List every line in this data where the string "study" occurs.

--- Extracted data entries ---
══════

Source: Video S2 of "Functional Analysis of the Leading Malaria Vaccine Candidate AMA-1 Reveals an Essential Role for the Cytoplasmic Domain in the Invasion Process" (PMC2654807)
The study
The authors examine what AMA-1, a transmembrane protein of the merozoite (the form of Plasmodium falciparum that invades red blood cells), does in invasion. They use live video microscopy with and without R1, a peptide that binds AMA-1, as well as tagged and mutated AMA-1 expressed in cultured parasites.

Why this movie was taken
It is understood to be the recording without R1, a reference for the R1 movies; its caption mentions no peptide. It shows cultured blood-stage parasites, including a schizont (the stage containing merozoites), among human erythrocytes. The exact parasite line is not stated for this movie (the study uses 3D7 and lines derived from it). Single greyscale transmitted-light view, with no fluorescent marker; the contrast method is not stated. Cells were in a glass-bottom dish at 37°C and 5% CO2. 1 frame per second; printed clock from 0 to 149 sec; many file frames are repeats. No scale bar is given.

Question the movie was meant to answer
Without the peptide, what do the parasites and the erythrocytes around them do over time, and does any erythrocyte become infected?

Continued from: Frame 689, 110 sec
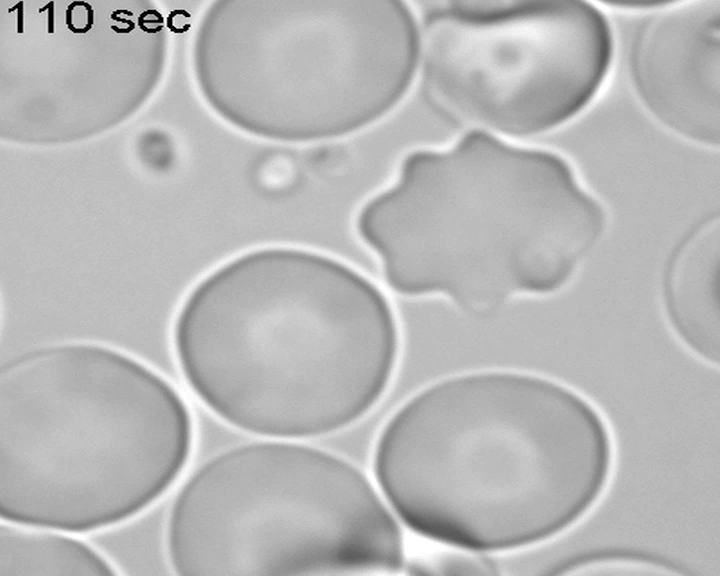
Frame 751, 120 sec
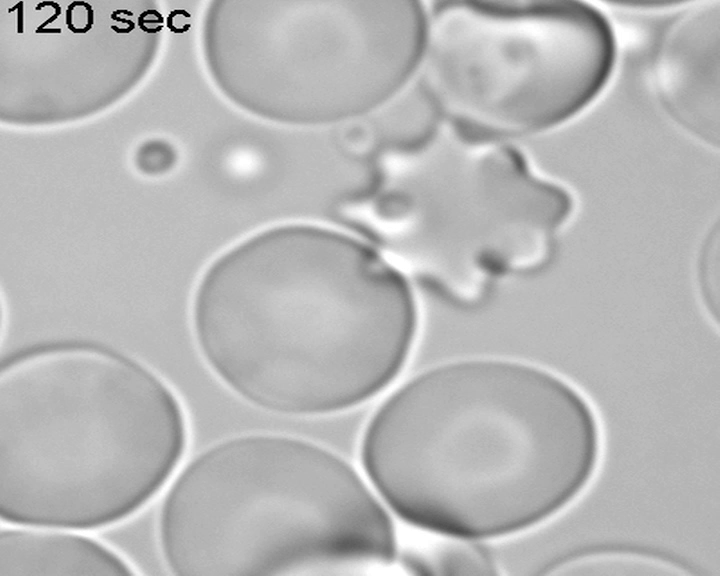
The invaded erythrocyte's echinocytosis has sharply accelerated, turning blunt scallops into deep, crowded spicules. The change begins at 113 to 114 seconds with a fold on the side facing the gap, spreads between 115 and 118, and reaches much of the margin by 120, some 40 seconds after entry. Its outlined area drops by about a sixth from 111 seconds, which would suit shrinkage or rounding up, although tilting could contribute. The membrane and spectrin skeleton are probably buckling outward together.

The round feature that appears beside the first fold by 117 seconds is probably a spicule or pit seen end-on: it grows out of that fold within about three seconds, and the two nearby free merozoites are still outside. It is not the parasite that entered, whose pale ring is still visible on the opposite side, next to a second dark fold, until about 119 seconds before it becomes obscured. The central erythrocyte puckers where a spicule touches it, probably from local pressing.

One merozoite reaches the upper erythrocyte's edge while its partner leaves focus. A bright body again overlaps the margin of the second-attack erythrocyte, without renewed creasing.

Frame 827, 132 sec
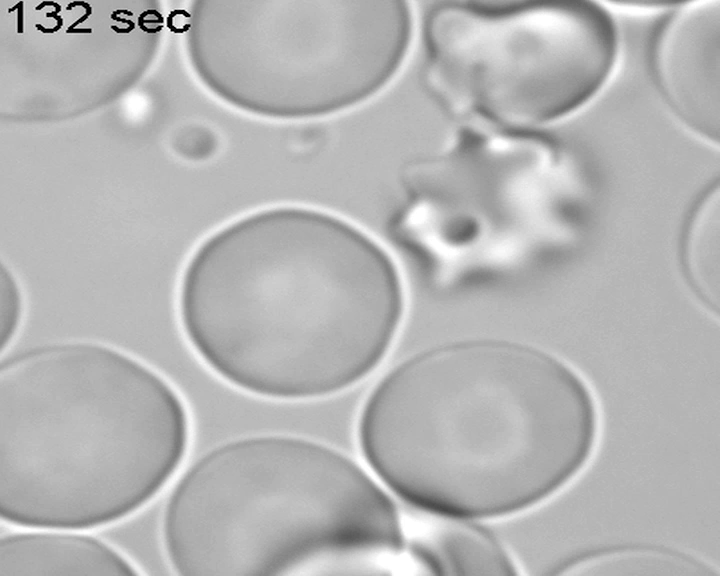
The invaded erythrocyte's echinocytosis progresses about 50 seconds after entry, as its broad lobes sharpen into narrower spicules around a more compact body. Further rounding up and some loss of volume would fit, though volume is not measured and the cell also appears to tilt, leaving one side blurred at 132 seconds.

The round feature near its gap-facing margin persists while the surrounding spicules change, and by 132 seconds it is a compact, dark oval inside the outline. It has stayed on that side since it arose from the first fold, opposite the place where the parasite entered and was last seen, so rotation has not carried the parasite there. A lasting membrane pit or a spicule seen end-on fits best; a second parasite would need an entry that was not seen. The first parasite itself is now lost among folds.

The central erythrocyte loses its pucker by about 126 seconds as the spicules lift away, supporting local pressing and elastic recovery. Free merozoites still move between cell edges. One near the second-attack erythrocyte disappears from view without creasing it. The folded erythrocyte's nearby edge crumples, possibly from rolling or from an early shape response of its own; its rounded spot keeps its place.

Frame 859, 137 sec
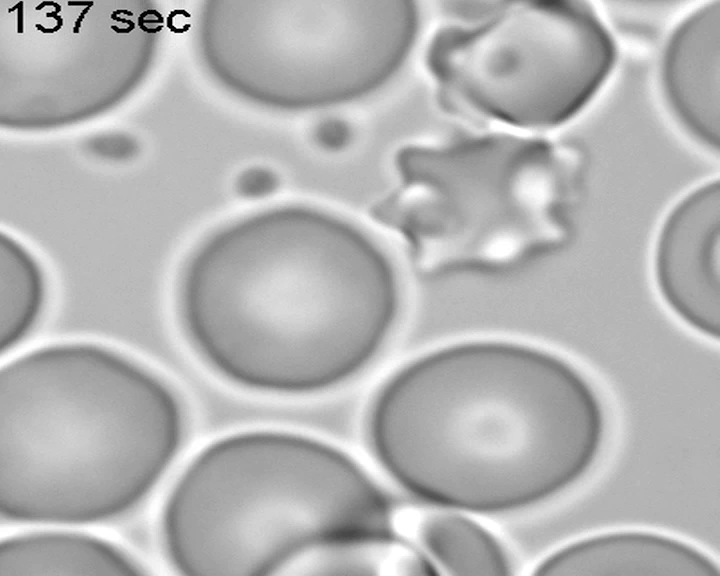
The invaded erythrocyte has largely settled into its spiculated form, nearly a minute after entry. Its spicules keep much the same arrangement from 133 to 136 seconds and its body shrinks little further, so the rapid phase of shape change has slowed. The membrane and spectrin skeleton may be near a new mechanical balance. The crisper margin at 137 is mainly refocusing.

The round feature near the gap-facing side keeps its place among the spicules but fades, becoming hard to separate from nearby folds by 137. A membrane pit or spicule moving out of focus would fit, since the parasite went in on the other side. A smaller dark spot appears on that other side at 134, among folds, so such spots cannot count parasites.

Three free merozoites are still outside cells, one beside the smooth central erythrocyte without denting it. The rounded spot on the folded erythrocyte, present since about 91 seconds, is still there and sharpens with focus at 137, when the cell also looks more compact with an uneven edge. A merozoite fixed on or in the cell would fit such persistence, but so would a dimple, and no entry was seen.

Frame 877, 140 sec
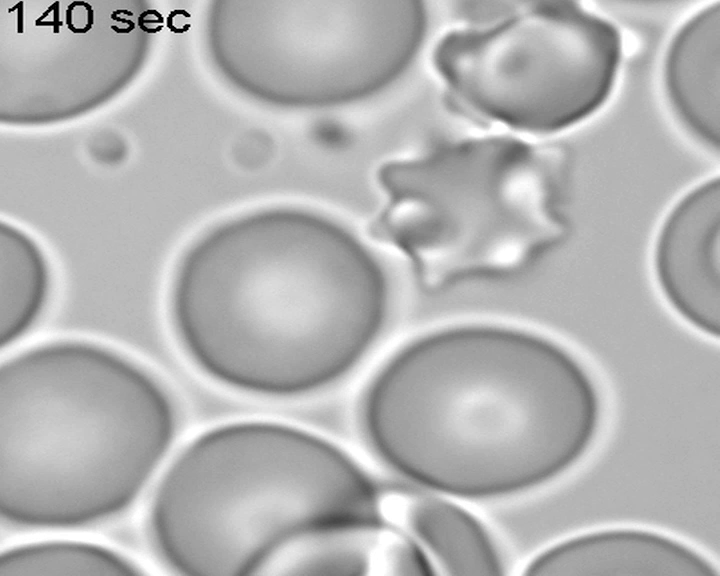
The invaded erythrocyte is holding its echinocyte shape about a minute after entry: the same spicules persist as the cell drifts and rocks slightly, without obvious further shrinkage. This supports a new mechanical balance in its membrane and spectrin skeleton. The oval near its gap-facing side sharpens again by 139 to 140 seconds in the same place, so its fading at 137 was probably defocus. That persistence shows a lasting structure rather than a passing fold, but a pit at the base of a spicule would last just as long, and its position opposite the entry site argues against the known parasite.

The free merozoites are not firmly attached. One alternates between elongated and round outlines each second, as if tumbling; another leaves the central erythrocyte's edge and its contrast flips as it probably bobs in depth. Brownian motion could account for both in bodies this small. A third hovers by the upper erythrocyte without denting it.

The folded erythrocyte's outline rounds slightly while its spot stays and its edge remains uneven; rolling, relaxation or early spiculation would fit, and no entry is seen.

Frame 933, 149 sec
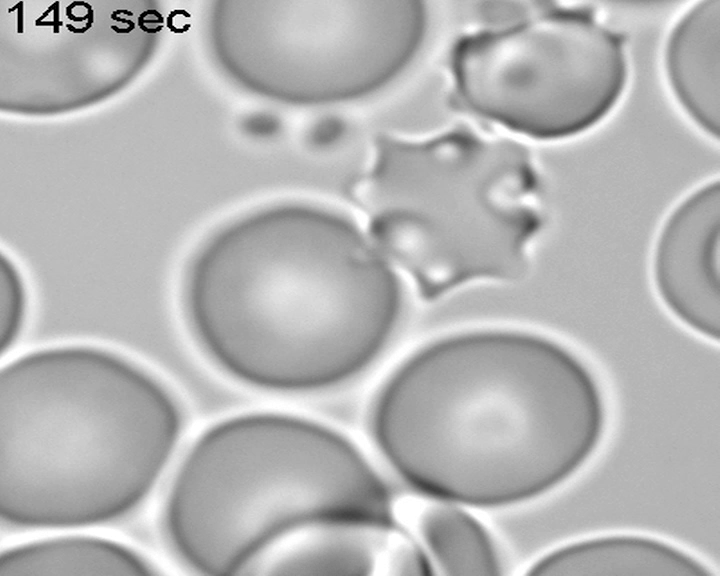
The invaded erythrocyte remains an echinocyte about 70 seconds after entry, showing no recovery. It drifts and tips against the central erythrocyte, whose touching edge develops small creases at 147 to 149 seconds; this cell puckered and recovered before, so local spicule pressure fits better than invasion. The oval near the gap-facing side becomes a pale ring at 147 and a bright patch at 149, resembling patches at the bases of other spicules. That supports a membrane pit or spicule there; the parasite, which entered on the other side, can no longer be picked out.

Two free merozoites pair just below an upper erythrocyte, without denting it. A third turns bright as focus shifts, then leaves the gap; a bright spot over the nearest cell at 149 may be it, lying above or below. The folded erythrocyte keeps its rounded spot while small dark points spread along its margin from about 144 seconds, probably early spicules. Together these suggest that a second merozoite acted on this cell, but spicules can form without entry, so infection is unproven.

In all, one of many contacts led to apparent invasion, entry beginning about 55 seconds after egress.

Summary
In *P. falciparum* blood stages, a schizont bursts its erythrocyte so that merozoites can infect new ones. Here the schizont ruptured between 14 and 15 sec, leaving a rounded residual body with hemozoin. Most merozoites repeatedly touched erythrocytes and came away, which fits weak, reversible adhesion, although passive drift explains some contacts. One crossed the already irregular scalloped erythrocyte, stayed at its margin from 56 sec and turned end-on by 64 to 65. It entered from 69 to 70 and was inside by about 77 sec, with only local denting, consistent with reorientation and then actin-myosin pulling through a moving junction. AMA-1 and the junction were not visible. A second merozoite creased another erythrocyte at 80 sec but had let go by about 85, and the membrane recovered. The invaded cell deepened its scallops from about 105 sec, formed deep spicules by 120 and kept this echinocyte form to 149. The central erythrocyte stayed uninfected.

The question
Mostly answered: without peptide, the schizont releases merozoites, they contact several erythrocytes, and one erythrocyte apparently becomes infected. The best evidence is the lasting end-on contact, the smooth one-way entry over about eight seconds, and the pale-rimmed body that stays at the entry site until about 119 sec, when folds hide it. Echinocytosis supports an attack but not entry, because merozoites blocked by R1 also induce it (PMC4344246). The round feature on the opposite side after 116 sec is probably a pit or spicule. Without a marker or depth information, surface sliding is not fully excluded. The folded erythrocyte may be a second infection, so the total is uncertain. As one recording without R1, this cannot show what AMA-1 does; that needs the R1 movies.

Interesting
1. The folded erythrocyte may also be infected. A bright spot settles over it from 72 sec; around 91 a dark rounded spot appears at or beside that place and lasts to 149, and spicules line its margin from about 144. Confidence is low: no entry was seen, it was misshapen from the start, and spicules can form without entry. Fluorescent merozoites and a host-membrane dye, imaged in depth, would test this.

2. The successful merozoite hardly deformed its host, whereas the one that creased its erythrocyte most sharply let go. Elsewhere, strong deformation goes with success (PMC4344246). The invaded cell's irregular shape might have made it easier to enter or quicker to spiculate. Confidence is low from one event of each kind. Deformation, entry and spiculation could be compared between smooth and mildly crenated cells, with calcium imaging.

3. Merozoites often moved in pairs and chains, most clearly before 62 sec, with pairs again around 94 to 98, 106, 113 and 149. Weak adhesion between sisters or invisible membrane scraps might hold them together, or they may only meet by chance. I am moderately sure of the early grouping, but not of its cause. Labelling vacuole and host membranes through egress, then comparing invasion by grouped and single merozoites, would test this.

══════

--- Response area ---
The study
It is understood to be the recording without R1, a reference for the R1 movies; its caption mentions no peptide. It shows cultured blood-stage parasites, including a schizont (the stage containing merozoites), among human erythrocytes. The exact parasite line is not stated for this movie (the study uses 3D7 and lines derived from it). Single greyscale transmitted-light view, with no fluorescent marker; the contrast method is not stated. Cells were in a glass-bottom dish at 37°C and 5% CO2. 1 frame per second; printed clock from 0 to 149 sec; many file frames are repeats. No scale bar is given.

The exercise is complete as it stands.